Ninguna de las razones que han esgrimido son racionales, salvo que aceptemos la hipótesis de que el Consejo Directivo de la Sunedu está apostando su institucionalidad a la imposición de un criterio caprichoso, dependiente de intereses distintos a los del bien común y la salud del subsistema de educación superior universitario. Vale decir, además, que es absurdo pretender sostener legalmente una decisión que es, al mismo tiempo, discriminatoria y segregacionista; es decir, el mundo al revés. Esto, porque tenemos una entidad del sector educativo que promueve la desigualdad al emitir una norma de un órgano del Ejecutivo que contradice radicalmente los principios ordenadores de la Ley General de Educación, que dispone que todo el sistema educativo es equitativo (inciso b, artículo 8), y que define que el servicio educativo debe contribuir a igualar las oportunidades de desarrollo integral (artículo 10). Al margen del evidente desacato realizado a través de sus redes sociales en contra de la decisión de la Secretaría Técnica de Gestión Pública de la Presidencia del Consejo de Ministros (PCM), debemos preguntarle a la Sunedu si es que va a sostener enfebrecidamente su interpretación de autonomía que, más bien, lo deja afuera del sistema educativo peruano y de los principios que lo rigen.

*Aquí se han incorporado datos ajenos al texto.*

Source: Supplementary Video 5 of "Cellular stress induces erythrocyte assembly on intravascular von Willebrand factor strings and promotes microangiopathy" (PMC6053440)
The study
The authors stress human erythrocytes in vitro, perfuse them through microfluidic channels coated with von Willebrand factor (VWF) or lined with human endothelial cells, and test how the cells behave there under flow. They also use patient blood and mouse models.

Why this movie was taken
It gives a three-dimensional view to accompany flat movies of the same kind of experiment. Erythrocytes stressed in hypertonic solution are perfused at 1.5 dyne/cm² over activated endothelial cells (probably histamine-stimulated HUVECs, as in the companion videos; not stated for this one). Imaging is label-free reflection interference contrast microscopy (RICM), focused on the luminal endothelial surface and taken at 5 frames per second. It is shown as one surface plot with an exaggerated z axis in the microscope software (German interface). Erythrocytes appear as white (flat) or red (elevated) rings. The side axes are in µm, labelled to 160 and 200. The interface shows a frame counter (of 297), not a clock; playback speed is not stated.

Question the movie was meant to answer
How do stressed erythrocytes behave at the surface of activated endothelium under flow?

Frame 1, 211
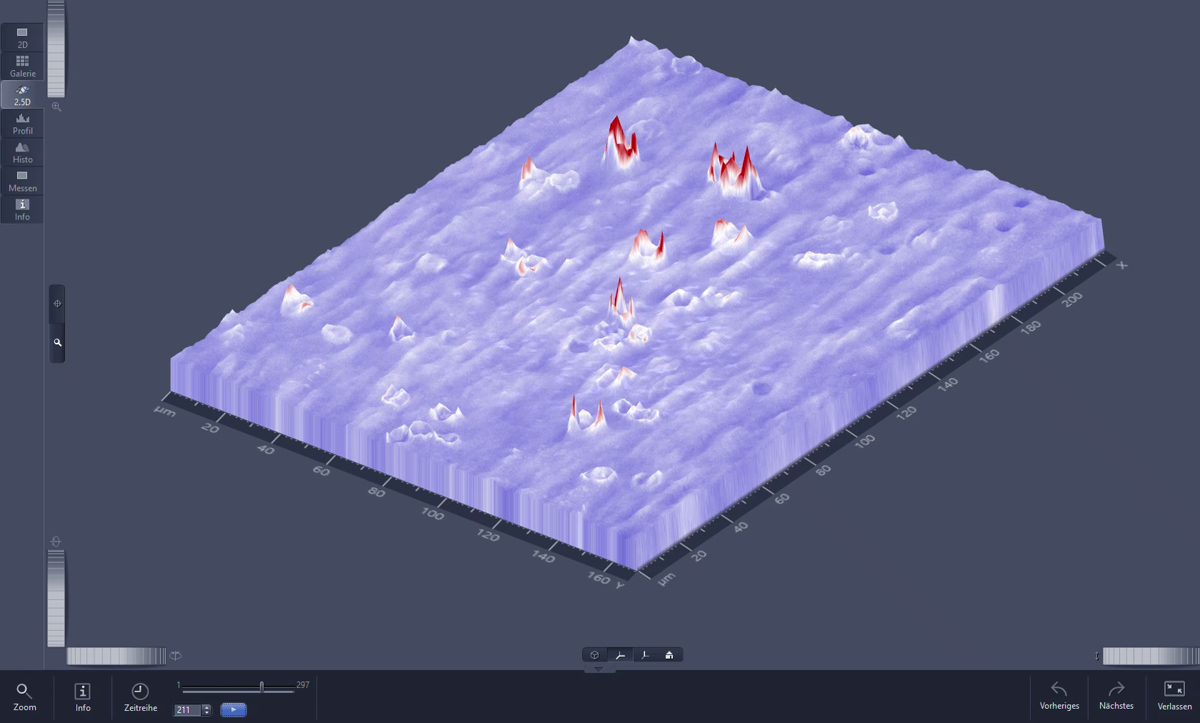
The system is a sheet of human endothelial cells with erythrocytes flowing over its luminal face. Resting endothelium normally lets red cells slide past, because the glycocalyx and the negatively charged, sialic-acid-rich red cell surface keep the two membranes apart. Both sides are altered here. Hypertonic medium draws water out of the erythrocytes, and in other work this stress raises cell calcium and exposes phosphatidylserine. Activated endothelial cells, if stimulated with histamine as is likely here, empty their Weibel-Palade bodies and put VWF on their surface, where some can remain anchored as strings. The experiment asks whether such red cells are captured under gentle shear of 1.5 dyne/cm², and how they move if they are.

At frame 211 of 297, about 42 s into the recording at 5 frames per second, some two dozen erythrocytes lie at the endothelial surface, singly and in small groups. Many are low rings, consistent with discoid cells lying flat. Several rise into steep, uneven rims, so these are probably tilted or attached along only part of their edge, although height here is derived from RICM intensity and is exaggerated. VWF is unlabelled, and one frame cannot separate attached cells from passing ones; later frames must show which stay put.

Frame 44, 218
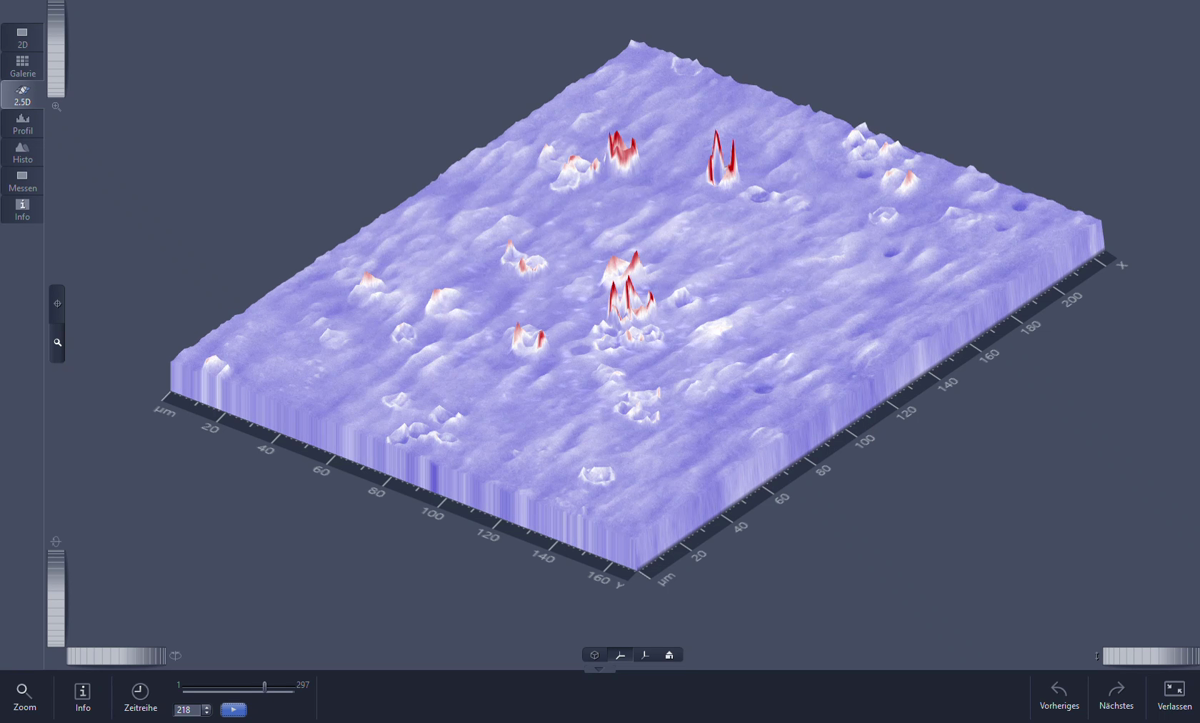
The erythrocytes now separate into two populations: some are held firmly against the endothelium while others travel over it. In 1.4 s (frames 211 to 218), more than ten cells or small clusters keep their places despite the drag, including two steep-rimmed cells upstream, a low ring lying beside each of them and the group mid-field, so real adhesion is holding them. Others move downstream in a common direction, one covering about 55 µm. That is roughly 40 µm/s, probably below the one to a few hundred µm/s expected for a free cell just above the wall at this shear, which suggests rolling or brief, repeated bonds. VWF is a plausible tether, but nothing here identifies it.

The rims of the held upstream cells change height from frame to frame, consistent with loosely anchored edges rocking in the flow. Travelling cells also show steep rims, so my earlier link between steepness and partial attachment is weak. Two travellers have met the mid-field group. One came in at about 35 µm/s and has braked hard against it; the other has only just arrived. Whether either is captured is unresolved.

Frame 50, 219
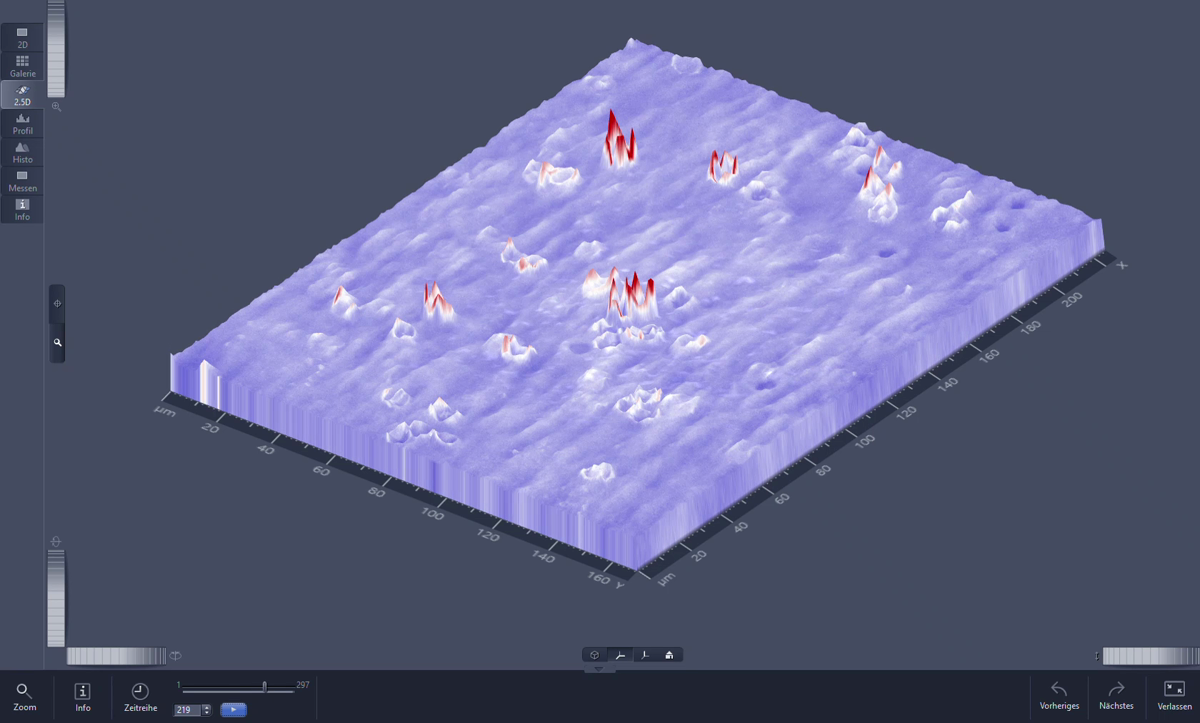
In this single 0.2 s step one travelling erythrocyte stops almost dead while another works past bound neighbours. The cell near the left edge of the sheet had been covering some 12–15 µm per step; now it advances only about 3 µm and its rim rears steeply. It stands clear of the held low pair it has already passed, though a low held ring lies some 15–20 µm downstream. Such abrupt braking with tipping fits bonds forming at one edge while drag lifts the rest. Later frames must show whether they last.

The cell that had just arrived at the mid-field group advances roughly 10 µm along its held neighbours and loses much of its rim height. It is not arrested, although it still touches the group. The one that braked there earlier stays, adding another steep rim. So contact with the same group slows one cell strongly and another little.

The two steep-rimmed upstream cells stay in place, yet one rim rises as the other falls. This suggests independent rocking about local anchors rather than a shared flow pulse. VWF tethers would allow such movement, but none are visible. The flatter front cells barely change, so broader contact probably holds them steadier.

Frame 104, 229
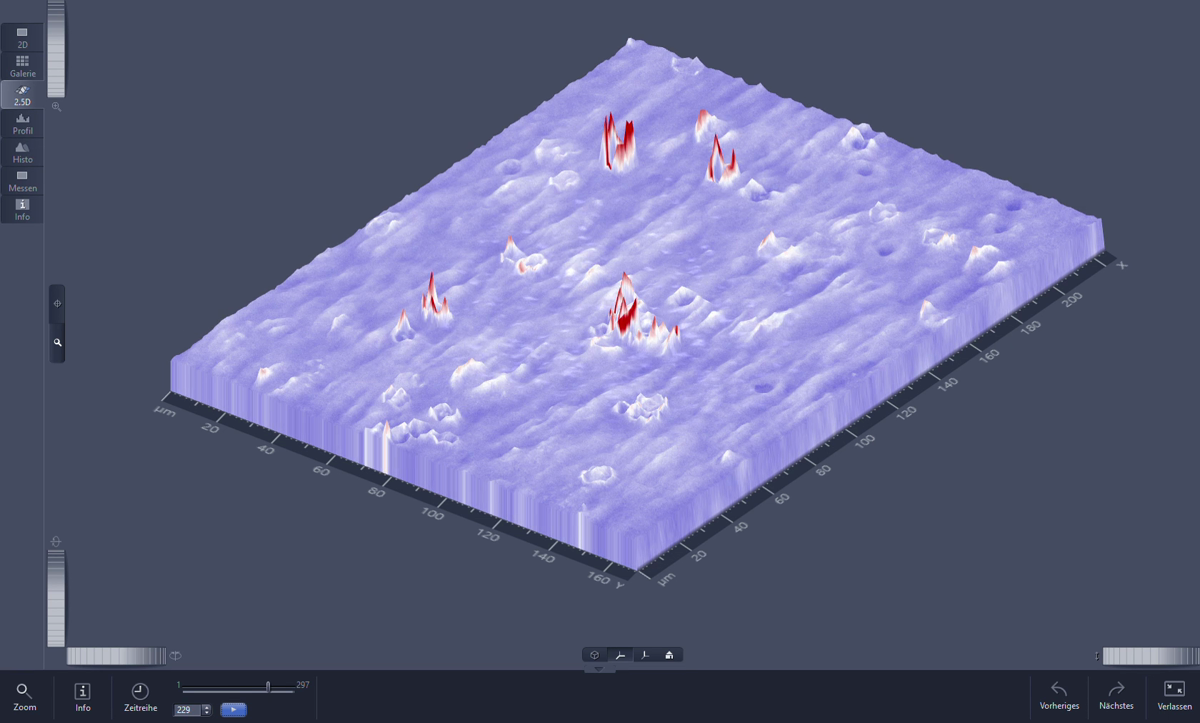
Passing erythrocytes are being captured. The steep cell that braked near the left edge has now kept its site for the full 2 s of this interval, rocking in place, so its bonds withstand the drag. Far upstream, another traveller comes in at roughly 15–20 µm/s, slows and settles by about frame 222 as a flat ring, which then stays while others pass. Neither had a bound cell immediately against it, so the endothelium itself is the likely partner, perhaps through VWF.

At the mid-field group there is an intermediate behaviour. The steep cell that braked there neither stops nor leaves; it inches downstream along its held neighbours at only a few µm/s while rocking strongly. Bonds that break at the rear as new ones form ahead would give such slow translocation, although crowding could also hold it back. The other cell that touched the group has escaped, travelling roughly 60 µm, about 30 µm/s, its rim alternately rising and sinking as if it rolled or flipped.

The two steep upstream anchors keep rocking without drifting and the front rings barely change. Another traveller has just drawn alongside the group; its fate is open. Binding strength could differ through local endothelial VWF or each cell's degree of stress; these frames cannot separate the two.

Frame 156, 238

Siendo legalmente la llamada a licenciar, supervisar la calidad de la educación superior y fiscalizar a las universidades, la Sunedu –en un acto de prestidigitación– ha pasado ahora a representar los intereses corporativos de la autonomía universitaria y, aparentemente, de los colegios profesionales también. Frente a estas circunstancias, solo nos queda afirmar que estamos ante una institución con una profunda y preocupante crisis de identidad.
Ni las universidades, ni los estudiantes, ni los docentes, ni ningún miembro de la comunidad educativa o de la sociedad peruana debemos aceptar este escandaloso retroceso en la –ya de por sí complicada– tarea de conformar un sistema educativo universitario moderno e innovador, pero, sobre todo, orientado al aprendizaje de sus ciudadanos.